Location
- 1 Convery Boulevard Woodbridge Township, New Jersey 07095 United States
- Coordinates: 40°30′16″N 74°22′11″W﻿ / ﻿40.5045°N 74.3697°W

Information
- Type: Magnet Public high school
- School district: Middlesex County Vocational and Technical Schools
- Category: Middlesex County
- NCES School ID: 341008003428
- Principal: Robert Fuller
- Faculty: 21.0 FTEs
- Enrollment: 285 (as of 2023–24)
- Student to teacher ratio: 13.6:1
- Colors: Royal blue and white
- Team name: Hornets
- Newspaper: The Buzz
- Website: wams.mcmsnj.net

= Woodbridge Academy Magnet School =

Vocational high school in Middlesex County, New Jersey, US

The Woodbridge Academy Magnet School, formerly known as the Middlesex County Academy for Allied Health and Biomedical Sciences, is a four-year career academy and college preparatory magnet public high school located in Woodbridge Township in Middlesex County, in the U.S. state of New Jersey, serving students in ninth through twelfth grades as part of the Middlesex County Magnet Schools, which serves students of many diverse cultures from all over Middlesex County. While enrolled in this high school student can receive college credits for classes based in allied health and biomedical sciences through Rutgers University–Newark.

As of the 2023–24 school year, the school had an enrollment of 285 students and 21.0 classroom teachers (on an FTE basis), for a student–teacher ratio of 13.6:1. There were 7 students (2.5% of enrollment) eligible for free lunch and 3 (1.1% of students) eligible for reduced-cost lunch.

==Awards, recognition and rankings==
The school was one of 11 in the state to be recognized in 2014 by the United States Department of Education's National Blue Ribbon Schools Program.

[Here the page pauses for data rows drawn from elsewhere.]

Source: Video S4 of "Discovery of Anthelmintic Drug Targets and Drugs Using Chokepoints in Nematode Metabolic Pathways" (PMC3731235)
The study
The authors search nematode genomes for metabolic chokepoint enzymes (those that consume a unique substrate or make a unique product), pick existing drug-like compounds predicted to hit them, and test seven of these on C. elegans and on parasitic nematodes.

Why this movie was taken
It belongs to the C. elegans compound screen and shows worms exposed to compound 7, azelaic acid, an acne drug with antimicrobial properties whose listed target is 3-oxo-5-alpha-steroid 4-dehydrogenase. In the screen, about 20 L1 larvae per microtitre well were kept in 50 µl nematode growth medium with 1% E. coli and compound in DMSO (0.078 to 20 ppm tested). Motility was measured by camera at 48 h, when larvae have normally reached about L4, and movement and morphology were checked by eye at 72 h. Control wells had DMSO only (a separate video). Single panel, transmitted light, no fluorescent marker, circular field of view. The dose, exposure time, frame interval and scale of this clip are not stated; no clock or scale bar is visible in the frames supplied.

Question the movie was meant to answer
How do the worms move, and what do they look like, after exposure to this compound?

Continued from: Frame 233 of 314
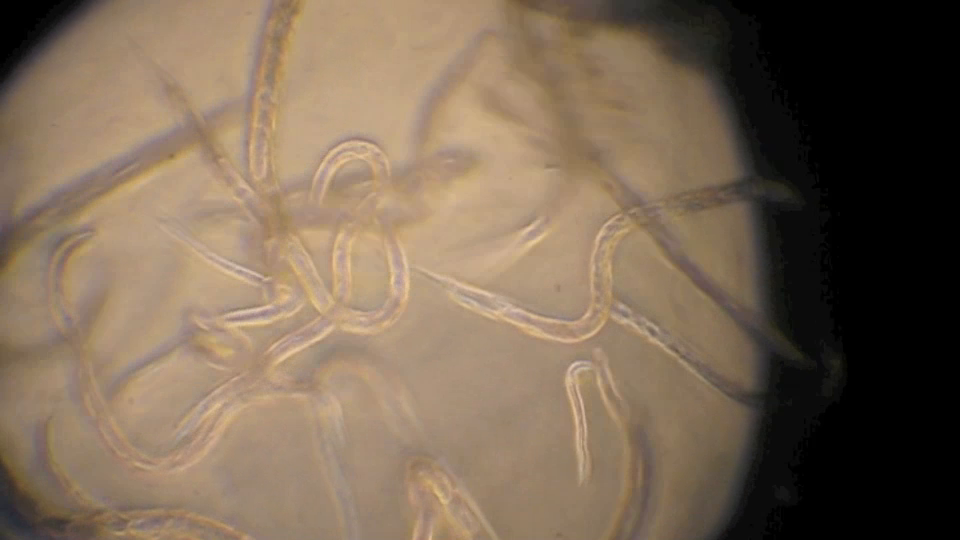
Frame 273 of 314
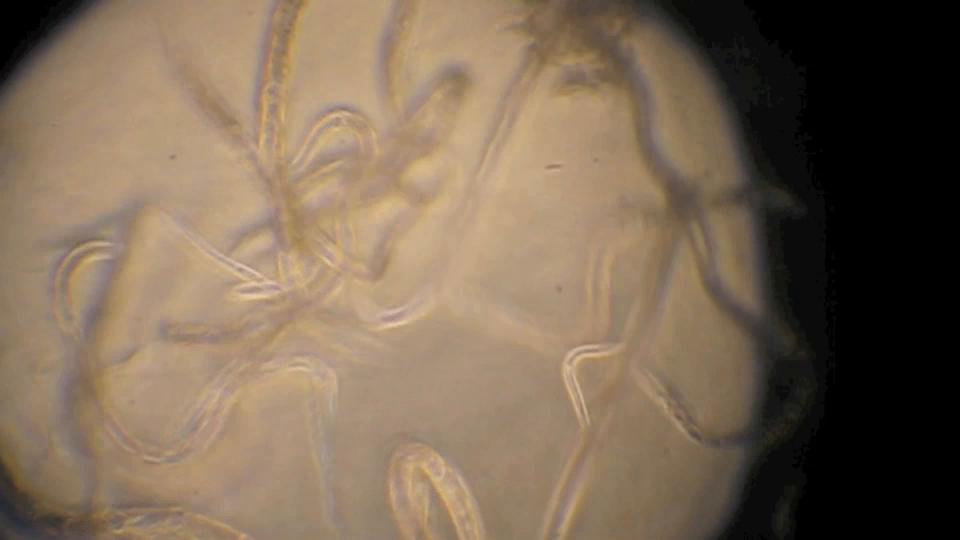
The quietest animals are now drawn in. The S-shaped worm, whose slender end points at the central worm, holds its posture almost throughout, then abruptly blurs and fades along most of its length. It has probably moved or been shoved out of focus by a body sweeping past, so this is not proof of its own muscle drive. The right-edge worm draws its slender end out from beneath that neighbour and curves the limb, so it can still bend.

The slender worm beside the central one shows clearer active bending. Its limb, continuous with a body coming from the tangle, folds its tip inward, then swings it outward over the S-shaped worm and bends the opposite way. The central worm mainly keeps its arched end. In the upper tangle and out of focus, another worm curls tightly, stays coiled for a while, then opens into a straight, blunt end, so this coil also is not locked. Beyond the clump, a nearly straight dark body develops several opposing bends, as a body-length motor wave would produce.

The dark worm at the left keeps making large strokes. The thick lower worm sweeps away from and back over the small hooked worm, whose hook tightens briefly and reopens to about a right angle while its other end kinks.

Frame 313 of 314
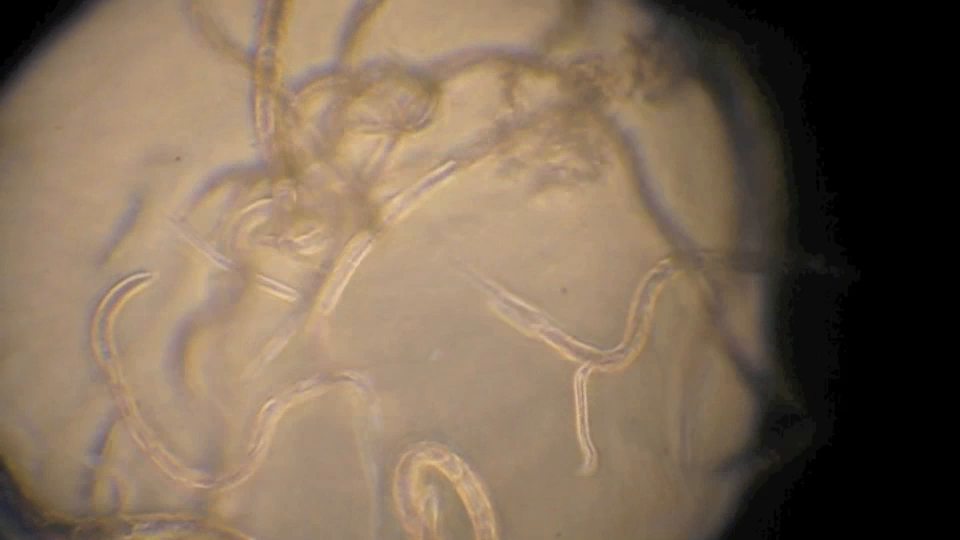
The S-shaped worm was displaced rather than activated: early on it returns to focus with almost the same double bend, some two to three body widths from where it lay, and keeps that shape to the end, only slightly more open, even as bodies sweep over it. That weakens the case for its own muscles causing the fade. Steady tone or elastic recoil could restore the shape, so quiescence and impairment remain possible. The small worm now lies under it; its hook persists where it overlaps the larger body, and only its free end stays clearly in view, kinked at the tip.

Other motor circuits remain active. The dark worm beyond the clump loses its opposing bends, becomes nearly straight, then bends again, as alternating muscle activity would produce. A long body between clump and tangle bows broadly, then straightens, while the clump spreads as neighbours push it. At the left, the dark worm keeps making strokes, and the long worm slowly opens its hooked end.

The clip ends with widespread vigorous bending and no obvious rupture. General paralysis is unsupported, but this clip alone cannot reveal dose effects, mild slowing or stunting.

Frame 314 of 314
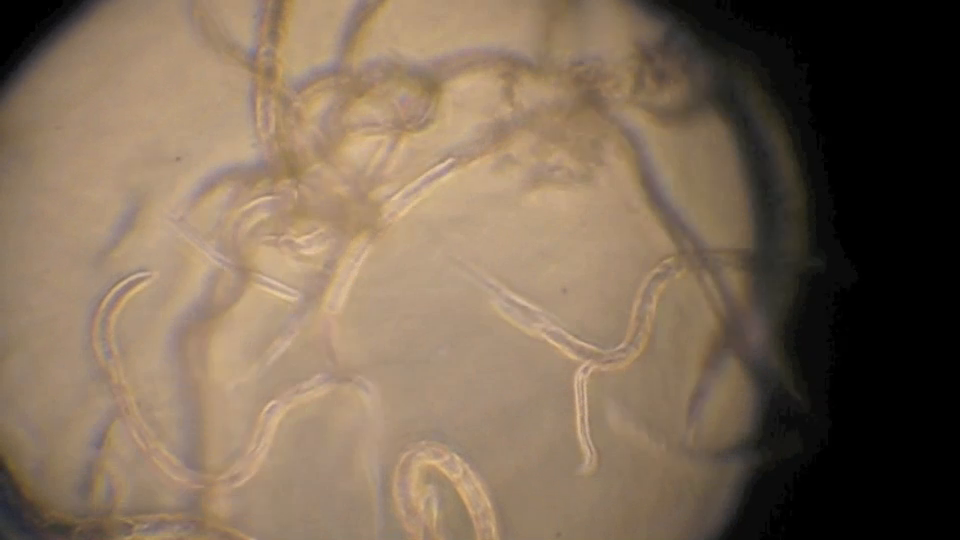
Neuromuscular drive continues to the last frame, mainly in worms outside the focal plane, probably in the liquid above the quieter ones. Across this single frame step, the dark worm at the left changes its lower body from a shallow bend to a nearly straight, downward reach, as expected when shortened muscles relax and their opponents pull. Beyond the clump, the dark worm keeps its slanting course, but a curved limb now shows near its lower end. That could be its own body folding back or a second worm swinging into focus, and one step cannot separate them.

The S-shaped worm, the small worm beneath it and the long worm at the left hold their postures. So brief an interval says nothing new about whether they are quiescent or impaired, and their outlines remain smooth and intact. The clip therefore closes as it ran: vigorous bending beside quiet animals, with neither attributable to azelaic acid from this clip alone.

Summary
Each *C. elegans* is a pressurised tube. Body-wall muscles shorten one side while the opposite side relaxes, and alternation along the body makes swimming waves. From frames 1 to 29, worms bend actively, and one reverses a U-shaped bend. An end curls tightly by frame 73 and reopens by frame 81, arguing against locked spasm. By frame 101 the central worm has opened its hook and swung that end outward; by frame 158 it holds opposite bends in different body regions. A worm out of the focal plane completes a large stroke reversal by frame 118. Repeated reversals near the lower edge (frames 207–226) and several opposing bends in one worm (by frame 273) support working alternation to the end. Other animals barely change: the S-shaped worm right of centre largely keeps its double bend, traceable out of focus from frame 12, until frame 314, despite being shoved, and a complete small worm near the lower edge slowly forms one bend (frames 18–182) and then keeps a hook. Bodies crowd around a probable bacterial clump, which they push and spread, so some movement is passive. Focused outlines remain smooth, without obvious rupture.

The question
The movie answers the question partly. These exposed worms move, many vigorously: bends form, release and reverse (frames 29, 81, 101, 118, 226 and 273), so general paralysis or sustained spasm is unsupported. Activity is uneven, and some worms hold posture for long stretches. Focused bodies look smooth and intact, with visible internal contents, and no gross damage is evident. The paper's DMSO control clip also mixes large and small worms, a clump and vigorous bending, so neither the size mix nor the crowding points to the compound. Its small worms undulate freely, unlike the hooked one here. Judged by how much of the worm-rich texture stayed the same after 15 frames, about 30% persisted here, 21% in the control and 70% in the compound 1 clip. Motion here is thus nearer the control, but one clip each, with debris, different focus and no stated frame interval, cannot establish mild slowing. Dose, exposure time and scale are unknown, so neither activity nor quietness can be attributed to azelaic acid, and its target is not tested.

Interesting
First, quiet and vigorous worms coexist. The small hooked worm is swung round by a neighbour (frames 224–235), yet its single bend of about 85–90° stays the same. A hockey-stick posture with one actively maintained bend is known from moulting sleep, or lethargus (PMC4099128), so it may be asleep before a moult; impairment or stiffness could also explain it. The S-shaped worm likewise regains nearly the same double bend after displacement (frames 273–313). I am confident of the persistence, not its cause. Touch stimulation, pharyngeal-pumping counts and staged controls would help.

Second, ends often bend while mid-bodies stay still, as in the central worm (frames 12–29) and the long worm at the left (frames 29–54). This could reflect separate head control, contact restraint or weak wave propagation. I am moderately sure of the pattern. Isolated worms could be tracked for curvature, with calcium imaging of muscle.

Third, the small worm is only about a third as long as the visible part of the S-shaped worm, while a stout body at the lower left has patchy internal compartments (frames 134, 158 and 226). The small worms could be offspring of adults, or slow growers; the compartments could be intestinal granules, germline, embryos or vacuoles. Small worms in the control make a compound-specific stunting less likely, but I have low confidence. Staging by gonad and vulva under high-resolution DIC, in DMSO-matched wells, would distinguish these.

In 2024, the school was one of 11 schools in the state recognized by the National Blue Ribbon Schools Program as an Exemplary High Performing School.

In its listing of "America's Best High Schools 2016", the school was ranked 31st out of 500 best high schools in the country; it was ranked 11th among all high schools in New Jersey.

Schooldigger.com ranked the school as one of 16 schools tied for first out of 381 public high schools statewide in its 2011 rankings (an increase of 256 positions from the 2010 ranking), which were based on the combined percentage of students classified as proficient or above proficient on the language arts literacy (100.0%) and mathematics (100.0%) components of the High School Proficiency Assessment (HSPA).

Woodbridge Academy was ranked 9th among the best schools in New Jersey by U.S. News & World Report.

==Curriculum==
The major subjects of studies for four years are the following:
- English: World Literature*, US Literature I*, AP English Language and Composition*, AP English Literature and Composition*
- Mathematics: Geometry*, Algebra II*, Pre-Calculus*, Statistics, AP Calculus**
- Sciences: Biology*, Chemistry*, Physics*, AP Environmental Science
- Social Science: World History*, US History I*, AP US History*, Sociology*, Economics*
- Health and Physical Education: All four years*
- World Language: Spanish I*, Spanish II*, Spanish III*, Spanish IV**, AP Spanish**
- Rutgers SHP Courses: Introduction to Allied Health*, Dynamics of Health Care In Society*, Medical Terminology*, Anatomy and Physiology I & II*
- PLTW (Project Lead The Way) Courses: Principles of Biomedical Sciences*, Medical Interventions*, Biomedical Innovations*

- * Required Courses

- ** Must be selected to take course

==Athletics==
The Woodbridge Academy Hornets compete in the Greater Middlesex Conference, which operates under the supervision of the New Jersey State Interscholastic Athletic Association (NJSIAA). With 206 students in grades 10-12, the school was classified by the NJSIAA for the 2019–20 school year as Group I for most athletic competition purposes, which included schools with an enrollment of 75 to 476 students in that grade range.

==Extracurricular activities==
Due to the Academy's small size, clubs in school are generally limited, though some are more active than others.
A list of clubs include:
- Key Club
- Amnesty International Chapter
- HOSA
- Interact Club
- Ethics/Debate Club
- Music Club
- Newspaper Club
- Sports Club
- Dance Club
- Yearbook Club
- Art Club
- Science League
- Math League
- UNICEF
- GSA
- Junior State of America
- Model United Nations
- Drama Club
- Culture and Diversity Club

==Science League==
The school ranks consistently high on the Science League exams.

2014-2015 School Year Rankings
- Biology I Ranking: 4 out of 134
- Chemistry I Ranking: 7 out of 140
- Physics I Ranking: 13 out of 108

2011-2012 School Year Rankings
- Biology Ranking: 10 out of 143
- Chemistry Ranking: 19 out of 143
- Physics Ranking: 21 out of 143

==Administration==
The school's principal is Robert Fuller. His administration team includes the assistant principal.